§ What is being asked
Without pictures, retype the following entries exactly.

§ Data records
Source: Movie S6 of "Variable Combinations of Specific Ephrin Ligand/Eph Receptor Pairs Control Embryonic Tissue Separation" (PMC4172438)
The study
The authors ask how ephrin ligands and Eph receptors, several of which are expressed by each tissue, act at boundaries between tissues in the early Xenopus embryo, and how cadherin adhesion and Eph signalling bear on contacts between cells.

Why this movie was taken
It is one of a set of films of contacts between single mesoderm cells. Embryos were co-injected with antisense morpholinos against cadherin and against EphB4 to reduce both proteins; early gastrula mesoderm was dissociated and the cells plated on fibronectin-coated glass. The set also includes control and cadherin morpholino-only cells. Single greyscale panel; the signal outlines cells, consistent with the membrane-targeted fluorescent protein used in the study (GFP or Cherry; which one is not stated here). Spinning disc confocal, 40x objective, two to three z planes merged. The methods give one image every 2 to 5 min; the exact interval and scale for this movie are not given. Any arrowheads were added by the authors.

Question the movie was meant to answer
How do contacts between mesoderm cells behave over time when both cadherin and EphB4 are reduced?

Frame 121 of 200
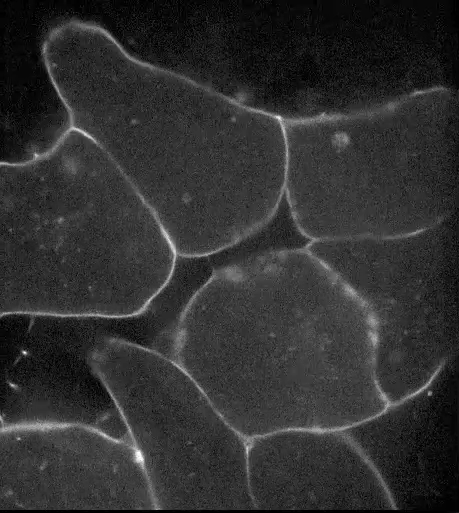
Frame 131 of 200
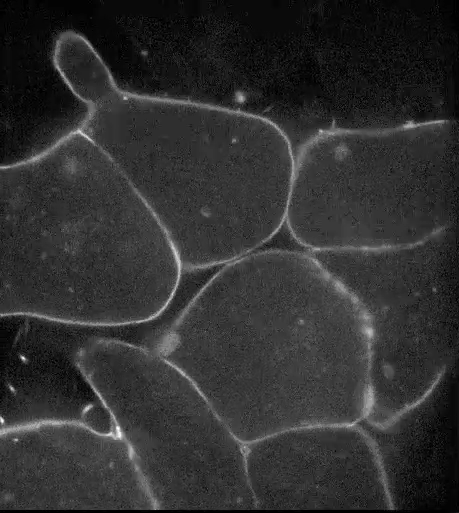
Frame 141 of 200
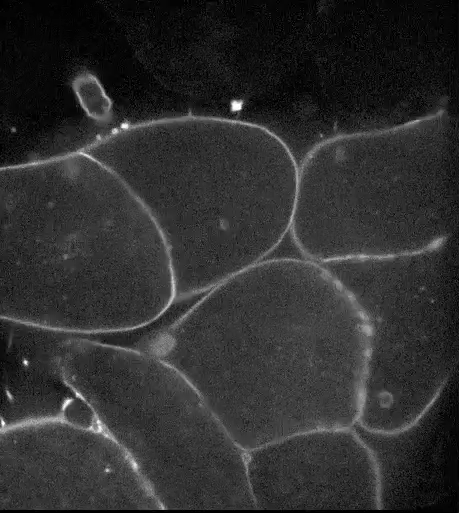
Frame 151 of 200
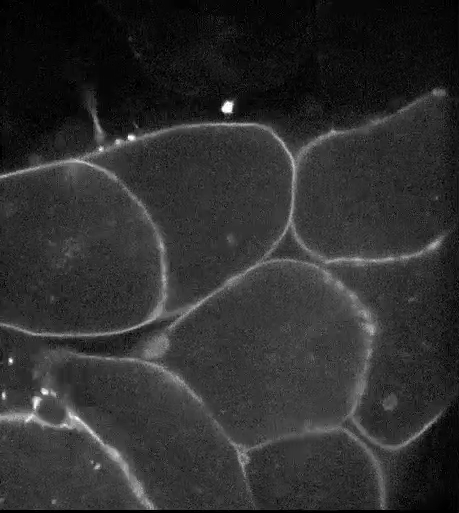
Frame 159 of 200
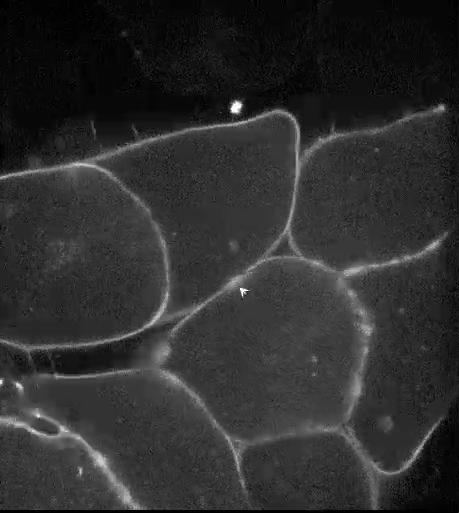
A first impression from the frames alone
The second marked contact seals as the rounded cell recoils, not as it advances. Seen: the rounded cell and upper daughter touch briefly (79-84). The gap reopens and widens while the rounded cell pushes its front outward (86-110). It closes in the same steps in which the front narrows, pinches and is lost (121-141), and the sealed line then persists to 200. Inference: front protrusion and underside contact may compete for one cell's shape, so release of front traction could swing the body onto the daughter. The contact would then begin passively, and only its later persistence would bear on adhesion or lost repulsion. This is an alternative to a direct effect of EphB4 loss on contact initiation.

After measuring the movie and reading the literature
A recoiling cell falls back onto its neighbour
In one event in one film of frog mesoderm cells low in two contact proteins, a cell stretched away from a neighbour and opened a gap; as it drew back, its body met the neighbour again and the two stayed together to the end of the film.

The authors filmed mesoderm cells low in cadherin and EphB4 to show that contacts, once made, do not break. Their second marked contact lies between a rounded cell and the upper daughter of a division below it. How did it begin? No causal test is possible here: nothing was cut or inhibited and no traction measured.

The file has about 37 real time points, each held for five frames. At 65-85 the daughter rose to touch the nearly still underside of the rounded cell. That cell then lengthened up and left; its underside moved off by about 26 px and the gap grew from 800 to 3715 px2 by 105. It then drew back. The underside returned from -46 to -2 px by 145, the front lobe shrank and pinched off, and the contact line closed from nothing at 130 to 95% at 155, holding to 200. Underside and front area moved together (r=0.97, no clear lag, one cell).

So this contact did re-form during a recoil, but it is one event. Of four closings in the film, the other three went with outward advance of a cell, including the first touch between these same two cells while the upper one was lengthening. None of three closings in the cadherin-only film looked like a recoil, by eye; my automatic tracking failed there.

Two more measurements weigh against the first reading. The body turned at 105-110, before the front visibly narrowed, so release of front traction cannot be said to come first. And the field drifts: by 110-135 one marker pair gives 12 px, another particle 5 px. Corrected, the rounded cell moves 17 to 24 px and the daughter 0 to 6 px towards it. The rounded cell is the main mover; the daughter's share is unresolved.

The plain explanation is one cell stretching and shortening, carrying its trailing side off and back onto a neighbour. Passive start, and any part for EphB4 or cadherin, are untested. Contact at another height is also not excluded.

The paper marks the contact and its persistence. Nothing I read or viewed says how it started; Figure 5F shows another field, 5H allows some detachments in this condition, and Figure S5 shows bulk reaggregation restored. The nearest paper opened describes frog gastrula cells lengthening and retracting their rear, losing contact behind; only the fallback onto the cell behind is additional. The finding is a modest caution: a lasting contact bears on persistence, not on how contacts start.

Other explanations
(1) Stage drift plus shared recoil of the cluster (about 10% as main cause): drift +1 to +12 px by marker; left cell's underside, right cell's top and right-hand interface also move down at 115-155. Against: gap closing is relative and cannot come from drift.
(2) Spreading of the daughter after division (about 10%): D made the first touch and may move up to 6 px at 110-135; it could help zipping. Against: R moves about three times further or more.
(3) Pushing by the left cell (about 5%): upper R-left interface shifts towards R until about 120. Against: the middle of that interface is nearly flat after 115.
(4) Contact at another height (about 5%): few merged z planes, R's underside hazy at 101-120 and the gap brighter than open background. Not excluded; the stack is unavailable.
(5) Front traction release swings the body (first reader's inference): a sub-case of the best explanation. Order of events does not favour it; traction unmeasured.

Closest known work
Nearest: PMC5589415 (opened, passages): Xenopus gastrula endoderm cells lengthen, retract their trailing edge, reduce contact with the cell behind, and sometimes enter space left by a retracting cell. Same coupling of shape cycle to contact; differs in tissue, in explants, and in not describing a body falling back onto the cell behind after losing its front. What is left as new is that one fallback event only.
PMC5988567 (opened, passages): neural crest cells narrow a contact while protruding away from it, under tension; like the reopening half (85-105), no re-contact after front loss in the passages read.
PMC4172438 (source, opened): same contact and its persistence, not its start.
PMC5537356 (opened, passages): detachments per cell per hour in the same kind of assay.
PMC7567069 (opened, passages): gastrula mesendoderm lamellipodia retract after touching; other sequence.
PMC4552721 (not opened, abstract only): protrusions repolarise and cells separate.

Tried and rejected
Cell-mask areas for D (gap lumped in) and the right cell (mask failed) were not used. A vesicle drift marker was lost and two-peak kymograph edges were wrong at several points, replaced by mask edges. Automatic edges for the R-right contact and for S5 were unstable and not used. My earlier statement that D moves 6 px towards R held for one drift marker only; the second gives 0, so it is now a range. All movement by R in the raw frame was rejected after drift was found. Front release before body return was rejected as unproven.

§ Answer section
Source: Movie S6 of "Variable Combinations of Specific Ephrin Ligand/Eph Receptor Pairs Control Embryonic Tissue Separation" (PMC4172438)
The study
The authors ask how ephrin ligands and Eph receptors, several of which are expressed by each tissue, act at boundaries between tissues in the early Xenopus embryo, and how cadherin adhesion and Eph signalling bear on contacts between cells.

Why this movie was taken
It is one of a set of films of contacts between single mesoderm cells. Embryos were co-injected with antisense morpholinos against cadherin and against EphB4 to reduce both proteins; early gastrula mesoderm was dissociated and the cells plated on fibronectin-coated glass. The set also includes control and cadherin morpholino-only cells. Single greyscale panel; the signal outlines cells, consistent with the membrane-targeted fluorescent protein used in the study (GFP or Cherry; which one is not stated here). Spinning disc confocal, 40x objective, two to three z planes merged. The methods give one image every 2 to 5 min; the exact interval and scale for this movie are not given. Any arrowheads were added by the authors.

Question the movie was meant to answer
How do contacts between mesoderm cells behave over time when both cadherin and EphB4 are reduced?

Frame 121 of 200
Frame 131 of 200
Frame 141 of 200
Frame 151 of 200
Frame 159 of 200
A first impression from the frames alone
The second marked contact seals as the rounded cell recoils, not as it advances. Seen: the rounded cell and upper daughter touch briefly (79-84). The gap reopens and widens while the rounded cell pushes its front outward (86-110). It closes in the same steps in which the front narrows, pinches and is lost (121-141), and the sealed line then persists to 200. Inference: front protrusion and underside contact may compete for one cell's shape, so release of front traction could swing the body onto the daughter. The contact would then begin passively, and only its later persistence would bear on adhesion or lost repulsion. This is an alternative to a direct effect of EphB4 loss on contact initiation.

After measuring the movie and reading the literature
A recoiling cell falls back onto its neighbour
In one event in one film of frog mesoderm cells low in two contact proteins, a cell stretched away from a neighbour and opened a gap; as it drew back, its body met the neighbour again and the two stayed together to the end of the film.

The authors filmed mesoderm cells low in cadherin and EphB4 to show that contacts, once made, do not break. Their second marked contact lies between a rounded cell and the upper daughter of a division below it. How did it begin? No causal test is possible here: nothing was cut or inhibited and no traction measured.

The file has about 37 real time points, each held for five frames. At 65-85 the daughter rose to touch the nearly still underside of the rounded cell. That cell then lengthened up and left; its underside moved off by about 26 px and the gap grew from 800 to 3715 px2 by 105. It then drew back. The underside returned from -46 to -2 px by 145, the front lobe shrank and pinched off, and the contact line closed from nothing at 130 to 95% at 155, holding to 200. Underside and front area moved together (r=0.97, no clear lag, one cell).

So this contact did re-form during a recoil, but it is one event. Of four closings in the film, the other three went with outward advance of a cell, including the first touch between these same two cells while the upper one was lengthening. None of three closings in the cadherin-only film looked like a recoil, by eye; my automatic tracking failed there.

Two more measurements weigh against the first reading. The body turned at 105-110, before the front visibly narrowed, so release of front traction cannot be said to come first. And the field drifts: by 110-135 one marker pair gives 12 px, another particle 5 px. Corrected, the rounded cell moves 17 to 24 px and the daughter 0 to 6 px towards it. The rounded cell is the main mover; the daughter's share is unresolved.

The plain explanation is one cell stretching and shortening, carrying its trailing side off and back onto a neighbour. Passive start, and any part for EphB4 or cadherin, are untested. Contact at another height is also not excluded.

The paper marks the contact and its persistence. Nothing I read or viewed says how it started; Figure 5F shows another field, 5H allows some detachments in this condition, and Figure S5 shows bulk reaggregation restored. The nearest paper opened describes frog gastrula cells lengthening and retracting their rear, losing contact behind; only the fallback onto the cell behind is additional. The finding is a modest caution: a lasting contact bears on persistence, not on how contacts start.

Other explanations
(1) Stage drift plus shared recoil of the cluster (about 10% as main cause): drift +1 to +12 px by marker; left cell's underside, right cell's top and right-hand interface also move down at 115-155. Against: gap closing is relative and cannot come from drift.
(2) Spreading of the daughter after division (about 10%): D made the first touch and may move up to 6 px at 110-135; it could help zipping. Against: R moves about three times further or more.
(3) Pushing by the left cell (about 5%): upper R-left interface shifts towards R until about 120. Against: the middle of that interface is nearly flat after 115.
(4) Contact at another height (about 5%): few merged z planes, R's underside hazy at 101-120 and the gap brighter than open background. Not excluded; the stack is unavailable.
(5) Front traction release swings the body (first reader's inference): a sub-case of the best explanation. Order of events does not favour it; traction unmeasured.

Closest known work
Nearest: PMC5589415 (opened, passages): Xenopus gastrula endoderm cells lengthen, retract their trailing edge, reduce contact with the cell behind, and sometimes enter space left by a retracting cell. Same coupling of shape cycle to contact; differs in tissue, in explants, and in not describing a body falling back onto the cell behind after losing its front. What is left as new is that one fallback event only.
PMC5988567 (opened, passages): neural crest cells narrow a contact while protruding away from it, under tension; like the reopening half (85-105), no re-contact after front loss in the passages read.
PMC4172438 (source, opened): same contact and its persistence, not its start.
PMC5537356 (opened, passages): detachments per cell per hour in the same kind of assay.
PMC7567069 (opened, passages): gastrula mesendoderm lamellipodia retract after touching; other sequence.
PMC4552721 (not opened, abstract only): protrusions repolarise and cells separate.

Tried and rejected
Cell-mask areas for D (gap lumped in) and the right cell (mask failed) were not used. A vesicle drift marker was lost and two-peak kymograph edges were wrong at several points, replaced by mask edges. Automatic edges for the R-right contact and for S5 were unstable and not used. My earlier statement that D moves 6 px towards R held for one drift marker only; the second gives 0, so it is now a range. All movement by R in the raw frame was rejected after drift was found. Front release before body return was rejected as unproven.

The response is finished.